Les droits élémentaires des Palestiniens sont de manière catastrophique bafoués ; ils sont privés du droit de retour à leur maison et  à leur pays natal. Les crimes commis à l’encontre du peuple palestinien est une violence institutionnalisée. L’apartheid s’avère un terme très pâle ou trop faible pour la décrire.

La crise syrienne n’a pas d’issue militaire

La tragédie humanitaire en Syrie est un exemple douloureux de la propagation de violence et d’extrémisme dans notre région.

Depuis le déclenchement de la crise, depuis que des acteurs régionaux en acheminant des équipements et des armes vers la Syrie et en renforçant les groupes extrémistes, cherchent à militariser cette crise, nous n’avons eu de cesse d’insister sur le fait que la crise syrienne n’avait pas d’issue militaire.

On ne peut pas cacher derrière des expressions humaines, les objectifs stratégiques et expansionnistes et la perturbation de l’équilibre régionale.

L’objectif conjoint de la Communauté internationale consiste à mettre rapidement fin au massacre des civils innocents.  

 

L’usage d’armes chimique interdit

La RII condamne dans les termes les plus vifs tout usage d’armes chimique et se réjouit de que la Syrie ait adhéré à la convention sur l’interdiction de l’emploi d’armes chimique . l’Iran croit que l’accès des groupes extrémistes et des terroristes  à ce genre d’armes de destruction massive constitue le plus grand danger auquel risque à avoir faire face la région.

Le recours illégal et inefficace à la menace ou à l’emploie de la force , non plus ne saura apaiser les violences, au contraire ils contribuent à étendre la crise dans toute la région.

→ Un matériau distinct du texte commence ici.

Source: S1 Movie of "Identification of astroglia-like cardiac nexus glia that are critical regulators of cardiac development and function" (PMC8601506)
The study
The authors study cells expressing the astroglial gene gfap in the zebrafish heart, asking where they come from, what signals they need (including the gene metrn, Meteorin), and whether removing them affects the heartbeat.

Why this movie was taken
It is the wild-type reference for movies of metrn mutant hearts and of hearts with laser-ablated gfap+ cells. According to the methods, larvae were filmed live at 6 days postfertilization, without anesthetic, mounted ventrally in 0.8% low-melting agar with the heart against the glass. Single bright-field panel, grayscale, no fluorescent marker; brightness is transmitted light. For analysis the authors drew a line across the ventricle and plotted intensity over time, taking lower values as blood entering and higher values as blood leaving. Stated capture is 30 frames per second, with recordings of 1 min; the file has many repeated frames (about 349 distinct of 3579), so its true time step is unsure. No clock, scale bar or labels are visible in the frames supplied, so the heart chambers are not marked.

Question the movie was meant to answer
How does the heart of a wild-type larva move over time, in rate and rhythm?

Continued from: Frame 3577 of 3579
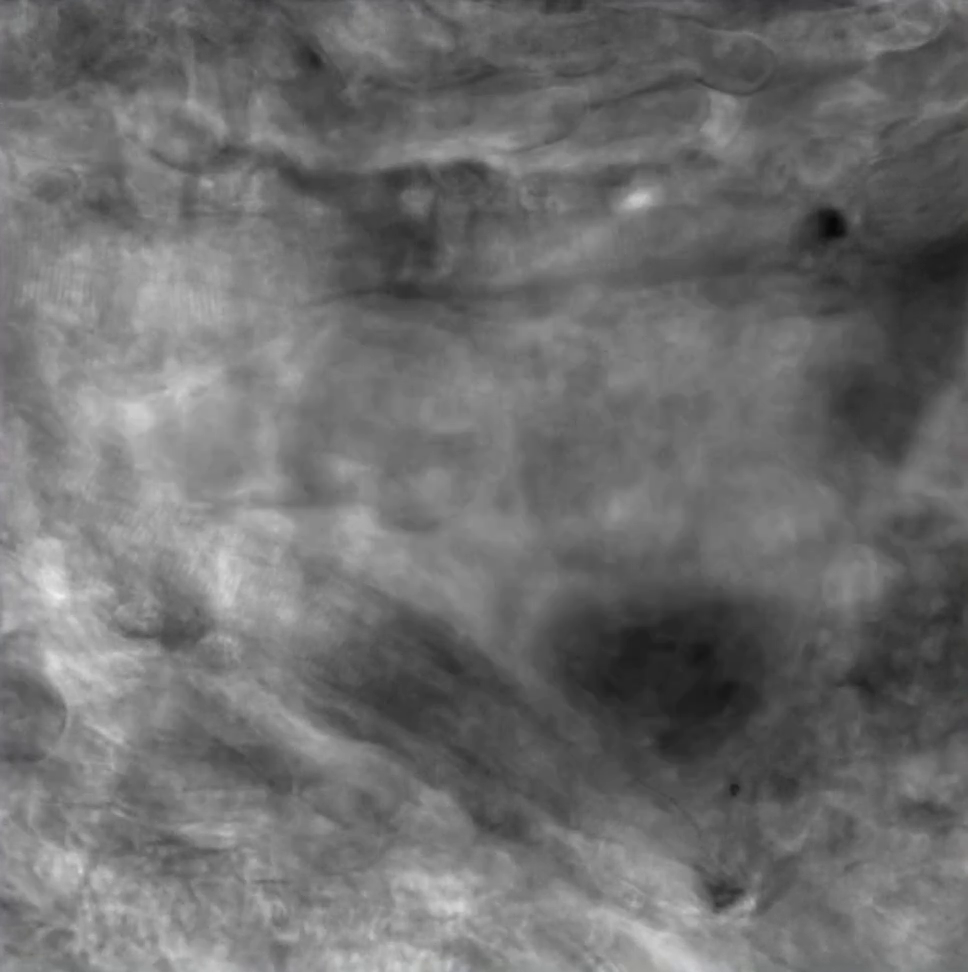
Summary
The larval heart is two pumps in series: a probable atrium collects venous blood, passes it to the trabeculated ventricle, then refills while the ventricle ejects. Haemoglobin makes blood dark here, so the exchange shows without a label. By frame 25 the atrial pool had paled and lost its edge as the central compartment darkened. Full cycles then returned throughout: the atrium was a dense, sharply bounded pool at frames 617, 1225, 2433 and 3577, with the ventricle expanding toward the emptying atrium between these fillings, its layered border probably myocardium. The unanesthetized larva made about 30 brief body movements (for example frames 361, 1093, 1525 and 2329), each usually lasting one distinct image, and pumping resumed after every one. The atrium's filled size and darkness stayed constant, so there was no progressive dilation and no arrest. Chamber names are inferred from this reciprocal filling and from the ventricle's coarse texture. If the file lasts the stated minute, frames 1225 and 2433 fall near 20 and 41 seconds.

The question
This movie answers largely for rhythm and partly for rate. Atrium and ventricle alternate in every stretch, and the 349 distinct images, placed by phase, rebuild one smooth beat. The phase drifts slowly, by less than about 2% in rate, with no abrupt step as large as a fifth of a beat. A missing beat would leave images out of place; the only clearly misplaced ones are those blurred by body movement. The rhythm is therefore steady at this resolution, assuming evenly spaced images. About 5.8 distinct images per second leave two possible rates: roughly 2.6 (160 per minute) or 3.2 (190 per minute). Other control larvae at 5 to 7 days average about 190 (PMC11413934), while a general zebrafish range is given as 120 to 180 (PMC8533103), so neither is excluded. Uneven stripes in the kymograph are aliasing of this regular beat. Small beat-to-beat variation is not resolved, and one wild-type larva alone cannot show what mutation or ablation changes.

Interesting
1. The smaller dark area darkens in step with the ventricle (correlation about 0.9 or higher between movements) and pales as the ventricle empties. This might be venous blood held back, or pushed back, during atrial contraction. Confidence in the relation is high, but in that cause low, because tissue displaced by the swelling ventricle could do the same. Fast imaging of labelled red cells and endothelium would show flow direction.

2. The atrium stays somewhat dark when palest, suggesting it retains blood after contraction. Confidence is low to moderate, because out-of-focus blood would look similar. Gated light-sheet volumes would measure emptied fraction.

3. The body movements recur about every 1 to 3 seconds, with one quiet spell of over 5 seconds, yet the beat keeps its phase through them. They may be irregular jaw or breathing movements, since larval zebrafish breathe infrequently and irregularly (PMC9923008); confidence in their cause is low to moderate. Any linked change in heart rate is too small to see here. They also darken the atrial region, so a plain intensity trace could mistake them for irregular beats. Recording jaw movement and heartbeat together at high speed, with and without autonomic blockers, would test for a reflex.

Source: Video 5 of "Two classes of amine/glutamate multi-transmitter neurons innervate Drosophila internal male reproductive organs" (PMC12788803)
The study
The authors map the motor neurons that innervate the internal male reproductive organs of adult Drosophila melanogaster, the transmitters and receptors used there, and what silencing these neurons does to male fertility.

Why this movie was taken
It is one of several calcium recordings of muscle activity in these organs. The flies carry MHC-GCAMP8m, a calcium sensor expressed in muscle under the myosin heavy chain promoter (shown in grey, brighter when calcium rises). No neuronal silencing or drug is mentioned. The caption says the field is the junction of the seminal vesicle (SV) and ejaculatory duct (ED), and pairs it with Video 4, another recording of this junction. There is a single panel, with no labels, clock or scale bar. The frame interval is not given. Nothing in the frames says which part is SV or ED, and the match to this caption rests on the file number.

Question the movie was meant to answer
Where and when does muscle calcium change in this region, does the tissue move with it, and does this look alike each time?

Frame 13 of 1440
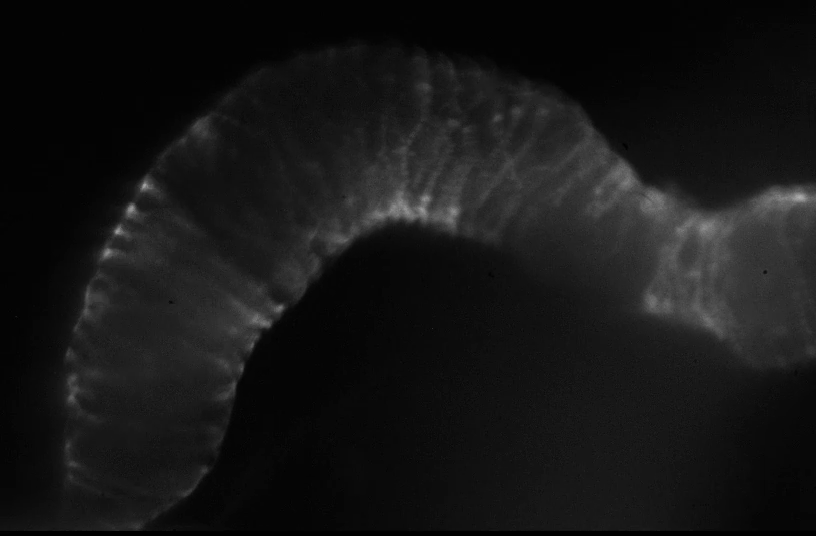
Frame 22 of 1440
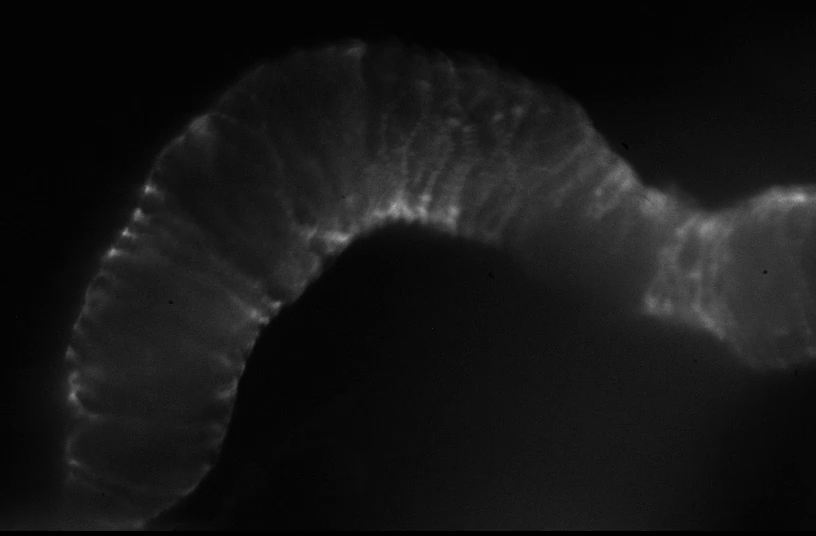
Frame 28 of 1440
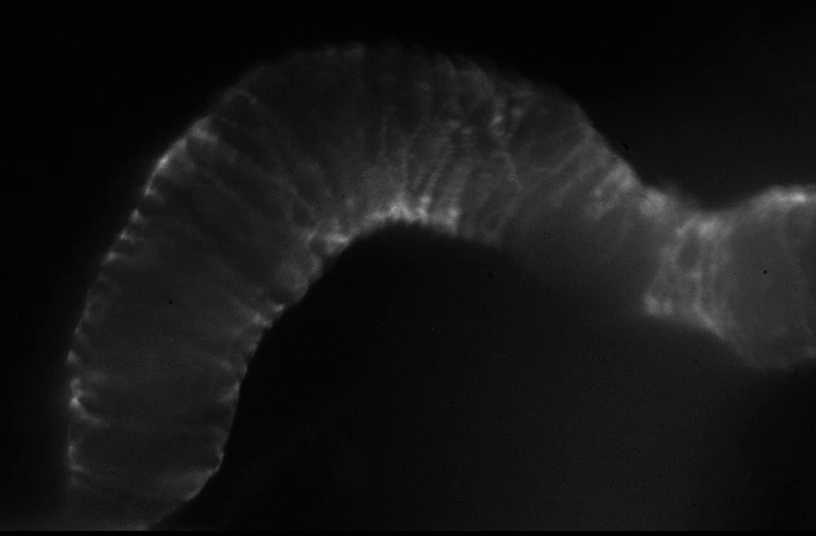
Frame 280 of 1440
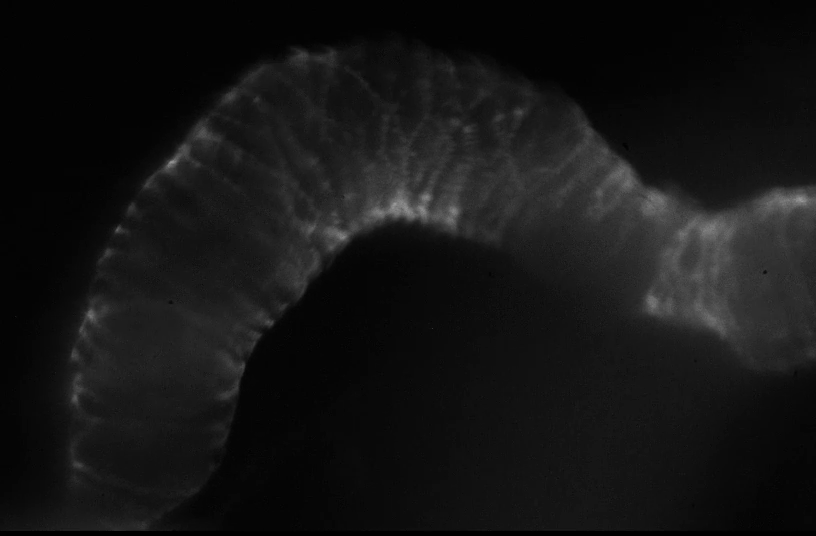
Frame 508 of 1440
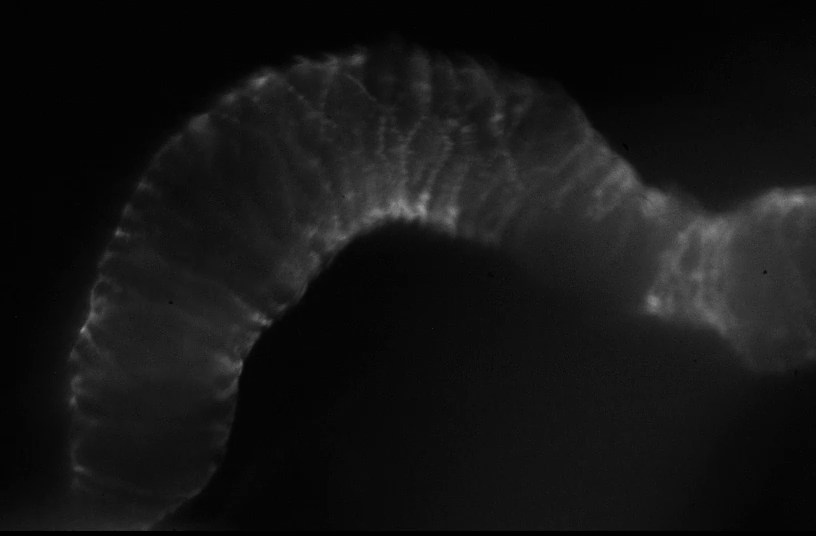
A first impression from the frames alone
A recurring sharp border divides the muscle coat into activation territories. Active and dark muscle meet at what looks like the same line across the tube at frames 13, 165 and 1027, and the block at 1219 ends there too. The neighbouring stretch can fire on its own side (frames 28, 280, 904 and 979). A border kept for over a thousand frames suggests a fixed anatomical or electrical division, such as a motor-branch territory or a line of weak coupling, in a coat that looks continuous. The cause is inference.

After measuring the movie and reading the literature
Fly sperm-sac muscle fires in partly separate stretches
In one recording that looks like the sperm-storing seminal vesicle of a male fly, two neighbouring stretches of ring muscle fire mostly separately across a zone that stays in place, but 11 of 33 events touching that zone cross it and it is not the only preferred edge.

The movie shows a bent tube with ring-like muscle, by shape and caption probably the seminal vesicle near its junction; the frames do not prove it.

The evidence against comes first. The finding says one sharp border divides the coat. I counted 33 events touching that line: 11 crossed it. Corrected for having looked at all positions, event edges do not single it out (p=0.77 for edges minus crossings, p=0.99 for crossings). The two sides also do not meet on one line. Far-limb events mostly end at s166-181 and bend events mostly start at s184-197, so there is a zone about 20 px wide. The bend side of it is gradual. Other preferred edges recur, and late in the movie some give deeper short-gap dips. Stains for cell edges, innexins and terminals, a drug test and a second organ are all missing.

What remains is a separation in timing. With band size and spacing held equal, correlation between neighbouring bands is lowest at s178-181 out of 75 positions (0.17 against a median of 0.67). The minimum stays close by in each half, s184 and s172, although the contrast is weaker in the second half. Wider bands give the same result, -0.09 at s187 over the whole movie. All four frames the first reader named as showing the far-limb edge show it, one weakly. Fourteen far-limb events over nearly 1200 frames end there, within a window I chose. Muscle just across it can be lit while the near far limb is dark, but at frames 280 and 979 a distant far-limb patch was active too.

Simple artefacts are unlikely: the zone survives registration, baseline changes gradually there, and either neighbour lights without the other. Fibres right beside the zone still fire together above chance (0.52 against 0.38), so it is leaky.

The cause is untested. Weaker coupling between groups of muscle units is my best guess, at 55%. Separate starting sites with limited spread, needing no special border, are a serious rival because the edge counts are not unusual. Motor branches are not excluded.

Video 4 also has stable edges (not motion-corrected), but 0 of 3 other movies could test this zone. The paper calls vesicle contractions seemingly random and says initiation varies. It reports receptor boundaries in the vesicle before fusion; a link to this zone is only a suggestion. Independent rhythms of neighbouring visceral organs are known in the fly female tract. New here is a stationary, leaky zone of low correlation within one coat, in one organ.

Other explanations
(a) Two or more independent starting sites with limited spread, no special border, about 22%. For: scan-corrected edge counts are not unusual (p=0.77), and a zone 15 units wide rather than one line. Against: stopping positions are similar over most of the movie, in strong and weak events.
(b) Motor-branch territory, about 12%. Terminals run along the SV in the panels viewed and no gap was obvious by eye; the authors call the spontaneous waves neuron-independent. Not tested here; terminals in this preparation may or may not be active.
(c) Optical, fold or focus effect, about 7%. Baseline falls gradually from 26 to 20 over s140-180, with no sharp step at s177; muscle near the line on either side can be lit while the other is dark.
(d) Motion artefact, about 4%. The low-correlation zone survives registration and uses interior means.

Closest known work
Nearest opened: PMC1526757, Drosophila female tract: circular muscle, myogenic rhythms, independent oscillators in different organs, and gut regions with independent rhythms (cited there). Same: neighbouring visceral muscle regions active independently. Left as new: a stationary low-correlation zone inside one apparently continuous coat of the male tract, in one organ. 
PMC12788803 (source, opened): same movie, varying initiation, random SV contractions; no border described in passages read. 
PMC10146185 (opened): Rhodnius male tract contracts spontaneously; no within-organ domains in passages read. 
PMC4725342 (opened): muscle types of the fly male tract; no activity recordings in passages read. 
PMC6169741 (abstract opening only): gap junctions carry calcium waves in rat arteries; general mechanism.

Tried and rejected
Scan-corrected test of event edges at s178: failed (edge-minus-crossing p=0.77, crossing p=0.99). Claim of one unique sharp border: rejected. Block-to-block onset coincidence 0.53 vs 0.42 by chance, p=0.08: a weak link between blocks can be neither shown nor excluded. Delayed link (bend 39 frames after far limb, r 0.17): max-over-lag p=0.34. NMF units: fragmented, not used (first attempt errored). Video 6 straightening: dominated by movement. Zero-lag anticorrelation was not tested and is not claimed.

Le terrorisme et l’assassinat des innocents sont les manifestations les plus extrême de la violence et de l’extrémisme. Le terrorisme est un fléau global, extra frontalier.

 

 L’utilisation des drones contre les civils condamnés

Une autre forme de la violence et de l’extrémisme est celle qui se déroule au nom de la lutte contre le terrorisme. C’est une lutte qui implique les drones  qui tuent les innocents. Il s’agit là aussi d’un acte répréhensible et condamnable. Il convient que je revienne sur le meurtre des savants  atomistes iraniens . Pour avoir commis quel crime ont-ils été assassinés ? et la question qui mériter d’être posée à l’Onu et au Conseil de Sécurité est la suivante : les auteurs de ces assassinats ont –ils été condamnés ?

 

Les sanctions  injustes, manifestation de la violence et du bellicisme

Les sanctions injustes constituent elles-aussi  l’une des  manifestations de la violence et qui sont essentiellement contre la paix et inhumaines. Ces sanctions, au contraire de la propagande qui est celle de leurs auteurs, ne nuisent pas aux gouvernements et à l’élite politique mais à la population civile qui est sacrifié sur l’autel des querelles politiques.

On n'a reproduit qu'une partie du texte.